### Problem to solve
This task calls for every entry below to be repeated exactly, without the pictures.

Data excerpts
· · · · · · ·

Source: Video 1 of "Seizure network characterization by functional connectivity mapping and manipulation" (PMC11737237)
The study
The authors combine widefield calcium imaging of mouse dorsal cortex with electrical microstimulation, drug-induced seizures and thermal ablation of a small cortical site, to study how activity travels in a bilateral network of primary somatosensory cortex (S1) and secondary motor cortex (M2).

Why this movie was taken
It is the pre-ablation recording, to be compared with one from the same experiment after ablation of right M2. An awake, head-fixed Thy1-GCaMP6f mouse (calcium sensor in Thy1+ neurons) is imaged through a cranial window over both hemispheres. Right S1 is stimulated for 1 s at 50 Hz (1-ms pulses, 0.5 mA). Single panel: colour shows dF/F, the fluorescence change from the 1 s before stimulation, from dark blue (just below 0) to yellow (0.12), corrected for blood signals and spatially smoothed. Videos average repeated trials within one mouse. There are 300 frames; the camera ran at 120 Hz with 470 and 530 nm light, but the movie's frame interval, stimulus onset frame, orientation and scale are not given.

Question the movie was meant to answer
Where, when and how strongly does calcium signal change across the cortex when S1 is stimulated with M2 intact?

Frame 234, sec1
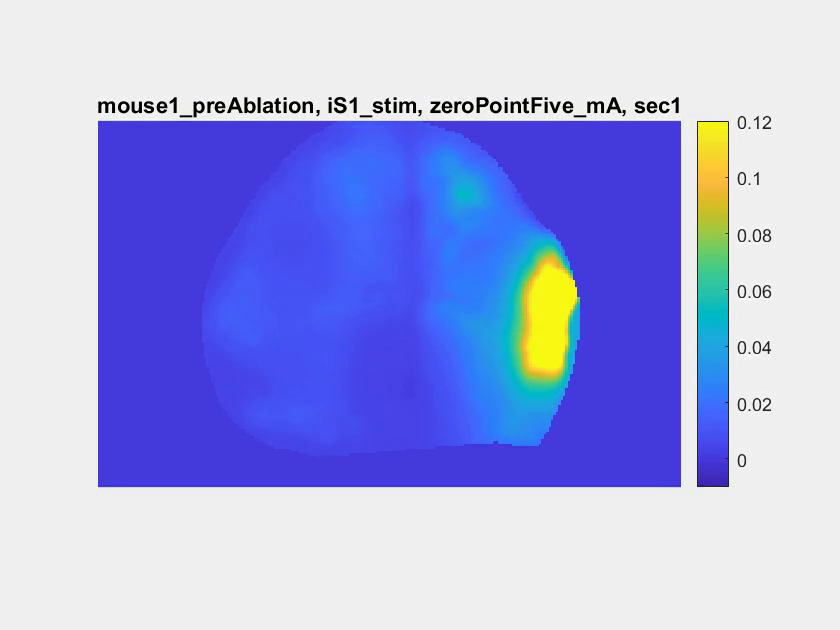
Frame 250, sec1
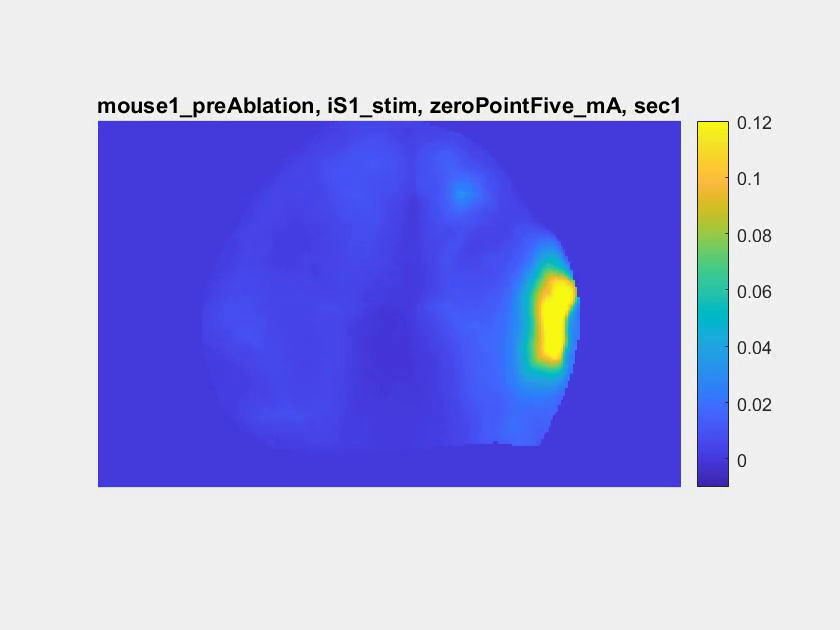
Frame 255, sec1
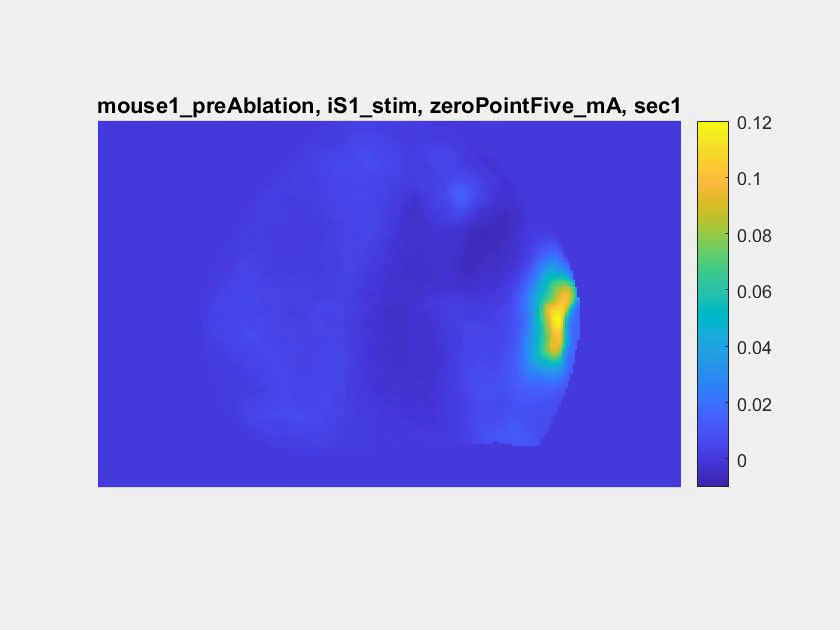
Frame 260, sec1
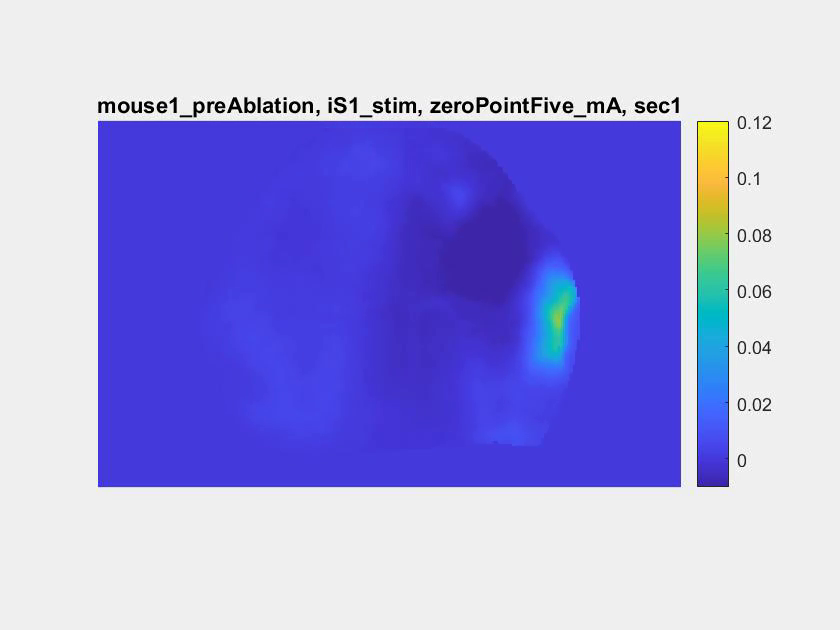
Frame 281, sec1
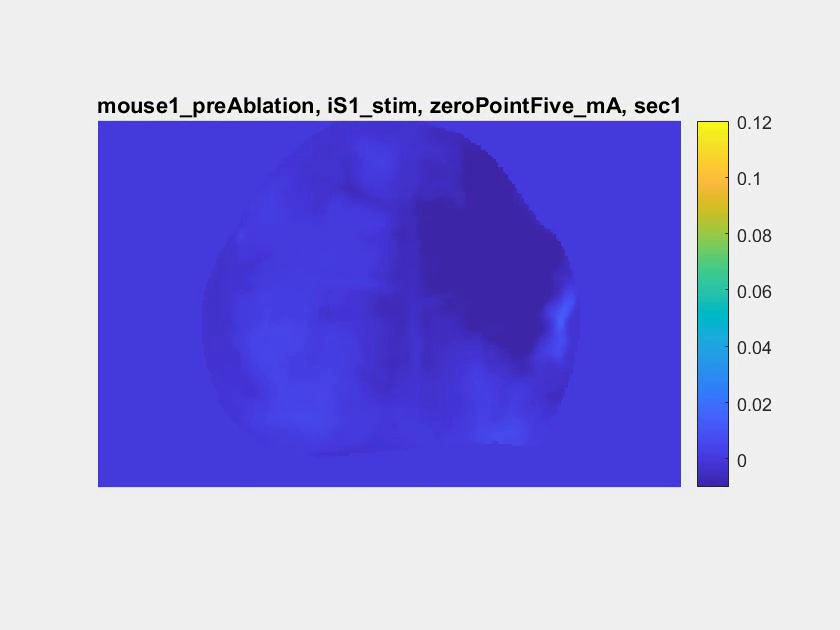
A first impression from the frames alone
A focal below-baseline trough opens beside S1 just as the drive probably ends. Seen: within a few frames of the steep drop near frame 249, a compact trough appears between two still-positive foci (S1 and right M2). It reaches the display floor (about -0.01) by about frame 260 and has no left counterpart of similar depth. Its timing and position tie it to the stimulation. Inference: an inhibitory surround or loss of recurrent excitation could be exposed when drive stops. The alternative is a local blood-volume increase that began during the train and is unmasked as calcium clears. The trough lies beside the two peaks, not on them, which neither simple calcium clearance nor a purely shared arousal change explains.

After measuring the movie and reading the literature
Brain signal dips below baseline after cortical stimulation
In one trial-averaged movie of one mouse, the calcium signal in a patch between the stimulated touch cortex and the frontal motor area falls below its starting level around the end of the pulse train and the dip then spreads over much of that hemisphere; its cause, nerve-cell depression or leftover blood signal, cannot be told from the movie.

What the movie cannot test comes first: it has no separate 470 and 530 nm traces, no GFP control, no spikes, no single trials and one mouse. Cause is therefore inferred.

The dark patch is real in the pixels. Read through the movie's own colour scale, cortex between stimulated S1 and right M2 rises to +4.4%, crosses zero at frame 254 and reaches the display floor (about -0.9%) by about 259, while S1 and right M2 are still positive and the left mirror site stays at or just above baseline. The right-left difference, -0.98% at frame 258, exceeds anything in the pre-stimulus frames. Motion and repeated frames do not explain it. It is a single movie.

Does it open as the drive ends? Partly. Its steepest fall, frame 249, is shared with M2 and the S1 flank and fits the end of a 1-s train (inferred). Ranked among 1666 right-hemisphere pixels, the patch had a lowish level before offset (30th percentile), fell by a middling amount (64th), yet fell more than that level predicts (95th). Over the hemisphere, zero-crossing order follows pre-offset level (rho 0.57), not drop (0.00). So an undershoot is exposed where positive signal is weak, and some local offset-linked fall adds to it. I first concluded that the deficit was mostly built during the train; only 1 of 7 usable reference regions, right M2, supports that (80% before offset; the other six range from -18% to 48%). That claim is withdrawn.

The patch is not a lasting island. Area at the floor grows to 2729 of 6342 pixels by frame 300, with no recovery. A hemisphere-wide undershoot, vascular, neuronal or both, is the simplest account. The paper divides by 530 nm light low-passed at 2 Hz, and blood signals in GFP mice can rival sensor signals. Against a purely vascular cause, microstimulation in Thy1-GCaMP6s mice gives below-baseline calcium, in 5 of 8 animals, which survives blood correction and emerges distally while the centre stays active. That is the nearest precedent; what remains new is an earlier dip after a shorter train, between S1 and M2.

The post-ablation movie has no below-baseline trough (0 of 1), though a right-left deficit of similar size (-0.85%) appears; drift and growing vessel texture make this weak.

All eight source figures were viewed. Fig. 6c plots right M2 ending below its start before ablation; the text does not discuss it and the patch is not plotted. Overall: a modest new case of a known undershoot. Raw two-colour traces from the patch would decide its origin.

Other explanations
1. Local offset-linked suppression (inhibition, or loss of recurrent drive) as main cause, about 0.2. For: steep fall at 249; drop beyond prediction +0.0034 to +0.0049, 89th-95th percentile; absent on the left; 6 of 7 templates put most of the deficit after ~245. Against: the excess is modest and not unique (5-11% of right pixels rank higher); M2 and flank fall at the same frame; the dip spreads and does not recover in the last ~0.7 s.
2. Local blood artefact alone (e.g. one arteriole), about 0.06. For: 530 nm correction low-passed at 2 Hz; a line at ~11-12 Hz, plausibly heartbeat, survives; GFP mice show comparable, regionally varied blood signals. Against: smooth patch; the heartbeat-band residual is broad.
3. Motion, bleaching, frame or codec artefact, about 0.02. Against: flat texture, no duplicate frames, stable frames 1-180.
4. Global arousal change, about 0.02. Against: one-sided.

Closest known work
PMC11002944 (opened): Suematsu et al. 2024, Thy1-GCaMP6s mice, widefield, microstimulation trains in visual cortex. Calcium falls below baseline after activation in 5 of 8 mice, emerging distally while the centre is still active, 300-1000 um from the site, still above zero after blood correction; oxyhaemoglobin stays raised. Same: train then undershoot, distal before centre, small relative to activation. Differs: 10-s trains, dip ~5 s after offset lasting tens of seconds, local field. Left as new: an earlier dip (within ~0.2 s of the fall) after a 1-s train, in motor-side cortex between S1 and a still-positive M2, in one mouse. PMC12119086 (opened): GFP signals from blood occlusion comparable to sensor signals, regionally uneven; no microstimulation. PMC10135083 (not opened, search abstract): primate single pulses, excitation then inhibition up to 150 ms.

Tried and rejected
The claim that the deficit was largely built during the train: rejected as stated, 1 of 7 templates supports it. The claim that the offset drop is smallest at the trough: true only along one S1-M2 line, false over the hemisphere (64th percentile). Exponential-asymptote fit: trough -0.011 to -0.026 depending on the assumed decay constant, not used. Heartbeat-band map: broad, does not single out the trough. Saturated S1 as template: clipped until about frame 240. Post-ablation movie as clean control after frame 265: vessel texture grows.

· · · · · · ·

### Result of this task
Source: Video 1 of "Seizure network characterization by functional connectivity mapping and manipulation" (PMC11737237)
The study
The authors combine widefield calcium imaging of mouse dorsal cortex with electrical microstimulation, drug-induced seizures and thermal ablation of a small cortical site, to study how activity travels in a bilateral network of primary somatosensory cortex (S1) and secondary motor cortex (M2).

Why this movie was taken
It is the pre-ablation recording, to be compared with one from the same experiment after ablation of right M2. An awake, head-fixed Thy1-GCaMP6f mouse (calcium sensor in Thy1+ neurons) is imaged through a cranial window over both hemispheres. Right S1 is stimulated for 1 s at 50 Hz (1-ms pulses, 0.5 mA). Single panel: colour shows dF/F, the fluorescence change from the 1 s before stimulation, from dark blue (just below 0) to yellow (0.12), corrected for blood signals and spatially smoothed. Videos average repeated trials within one mouse. There are 300 frames; the camera ran at 120 Hz with 470 and 530 nm light, but the movie's frame interval, stimulus onset frame, orientation and scale are not given.

Question the movie was meant to answer
Where, when and how strongly does calcium signal change across the cortex when S1 is stimulated with M2 intact?

Frame 234, sec1
Frame 250, sec1
Frame 255, sec1
Frame 260, sec1
Frame 281, sec1
A first impression from the frames alone
A focal below-baseline trough opens beside S1 just as the drive probably ends. Seen: within a few frames of the steep drop near frame 249, a compact trough appears between two still-positive foci (S1 and right M2). It reaches the display floor (about -0.01) by about frame 260 and has no left counterpart of similar depth. Its timing and position tie it to the stimulation. Inference: an inhibitory surround or loss of recurrent excitation could be exposed when drive stops. The alternative is a local blood-volume increase that began during the train and is unmasked as calcium clears. The trough lies beside the two peaks, not on them, which neither simple calcium clearance nor a purely shared arousal change explains.

After measuring the movie and reading the literature
Brain signal dips below baseline after cortical stimulation
In one trial-averaged movie of one mouse, the calcium signal in a patch between the stimulated touch cortex and the frontal motor area falls below its starting level around the end of the pulse train and the dip then spreads over much of that hemisphere; its cause, nerve-cell depression or leftover blood signal, cannot be told from the movie.

What the movie cannot test comes first: it has no separate 470 and 530 nm traces, no GFP control, no spikes, no single trials and one mouse. Cause is therefore inferred.

The dark patch is real in the pixels. Read through the movie's own colour scale, cortex between stimulated S1 and right M2 rises to +4.4%, crosses zero at frame 254 and reaches the display floor (about -0.9%) by about 259, while S1 and right M2 are still positive and the left mirror site stays at or just above baseline. The right-left difference, -0.98% at frame 258, exceeds anything in the pre-stimulus frames. Motion and repeated frames do not explain it. It is a single movie.

Does it open as the drive ends? Partly. Its steepest fall, frame 249, is shared with M2 and the S1 flank and fits the end of a 1-s train (inferred). Ranked among 1666 right-hemisphere pixels, the patch had a lowish level before offset (30th percentile), fell by a middling amount (64th), yet fell more than that level predicts (95th). Over the hemisphere, zero-crossing order follows pre-offset level (rho 0.57), not drop (0.00). So an undershoot is exposed where positive signal is weak, and some local offset-linked fall adds to it. I first concluded that the deficit was mostly built during the train; only 1 of 7 usable reference regions, right M2, supports that (80% before offset; the other six range from -18% to 48%). That claim is withdrawn.

The patch is not a lasting island. Area at the floor grows to 2729 of 6342 pixels by frame 300, with no recovery. A hemisphere-wide undershoot, vascular, neuronal or both, is the simplest account. The paper divides by 530 nm light low-passed at 2 Hz, and blood signals in GFP mice can rival sensor signals. Against a purely vascular cause, microstimulation in Thy1-GCaMP6s mice gives below-baseline calcium, in 5 of 8 animals, which survives blood correction and emerges distally while the centre stays active. That is the nearest precedent; what remains new is an earlier dip after a shorter train, between S1 and M2.

The post-ablation movie has no below-baseline trough (0 of 1), though a right-left deficit of similar size (-0.85%) appears; drift and growing vessel texture make this weak.

All eight source figures were viewed. Fig. 6c plots right M2 ending below its start before ablation; the text does not discuss it and the patch is not plotted. Overall: a modest new case of a known undershoot. Raw two-colour traces from the patch would decide its origin.

Other explanations
1. Local offset-linked suppression (inhibition, or loss of recurrent drive) as main cause, about 0.2. For: steep fall at 249; drop beyond prediction +0.0034 to +0.0049, 89th-95th percentile; absent on the left; 6 of 7 templates put most of the deficit after ~245. Against: the excess is modest and not unique (5-11% of right pixels rank higher); M2 and flank fall at the same frame; the dip spreads and does not recover in the last ~0.7 s.
2. Local blood artefact alone (e.g. one arteriole), about 0.06. For: 530 nm correction low-passed at 2 Hz; a line at ~11-12 Hz, plausibly heartbeat, survives; GFP mice show comparable, regionally varied blood signals. Against: smooth patch; the heartbeat-band residual is broad.
3. Motion, bleaching, frame or codec artefact, about 0.02. Against: flat texture, no duplicate frames, stable frames 1-180.
4. Global arousal change, about 0.02. Against: one-sided.

Closest known work
PMC11002944 (opened): Suematsu et al. 2024, Thy1-GCaMP6s mice, widefield, microstimulation trains in visual cortex. Calcium falls below baseline after activation in 5 of 8 mice, emerging distally while the centre is still active, 300-1000 um from the site, still above zero after blood correction; oxyhaemoglobin stays raised. Same: train then undershoot, distal before centre, small relative to activation. Differs: 10-s trains, dip ~5 s after offset lasting tens of seconds, local field. Left as new: an earlier dip (within ~0.2 s of the fall) after a 1-s train, in motor-side cortex between S1 and a still-positive M2, in one mouse. PMC12119086 (opened): GFP signals from blood occlusion comparable to sensor signals, regionally uneven; no microstimulation. PMC10135083 (not opened, search abstract): primate single pulses, excitation then inhibition up to 150 ms.

Tried and rejected
The claim that the deficit was largely built during the train: rejected as stated, 1 of 7 templates supports it. The claim that the offset drop is smallest at the trough: true only along one S1-M2 line, false over the hemisphere (64th percentile). Exponential-asymptote fit: trough -0.011 to -0.026 depending on the assumed decay constant, not used. Heartbeat-band map: broad, does not single out the trough. Saturated S1 as template: clipped until about frame 240. Post-ablation movie as clean control after frame 265: vessel texture grows.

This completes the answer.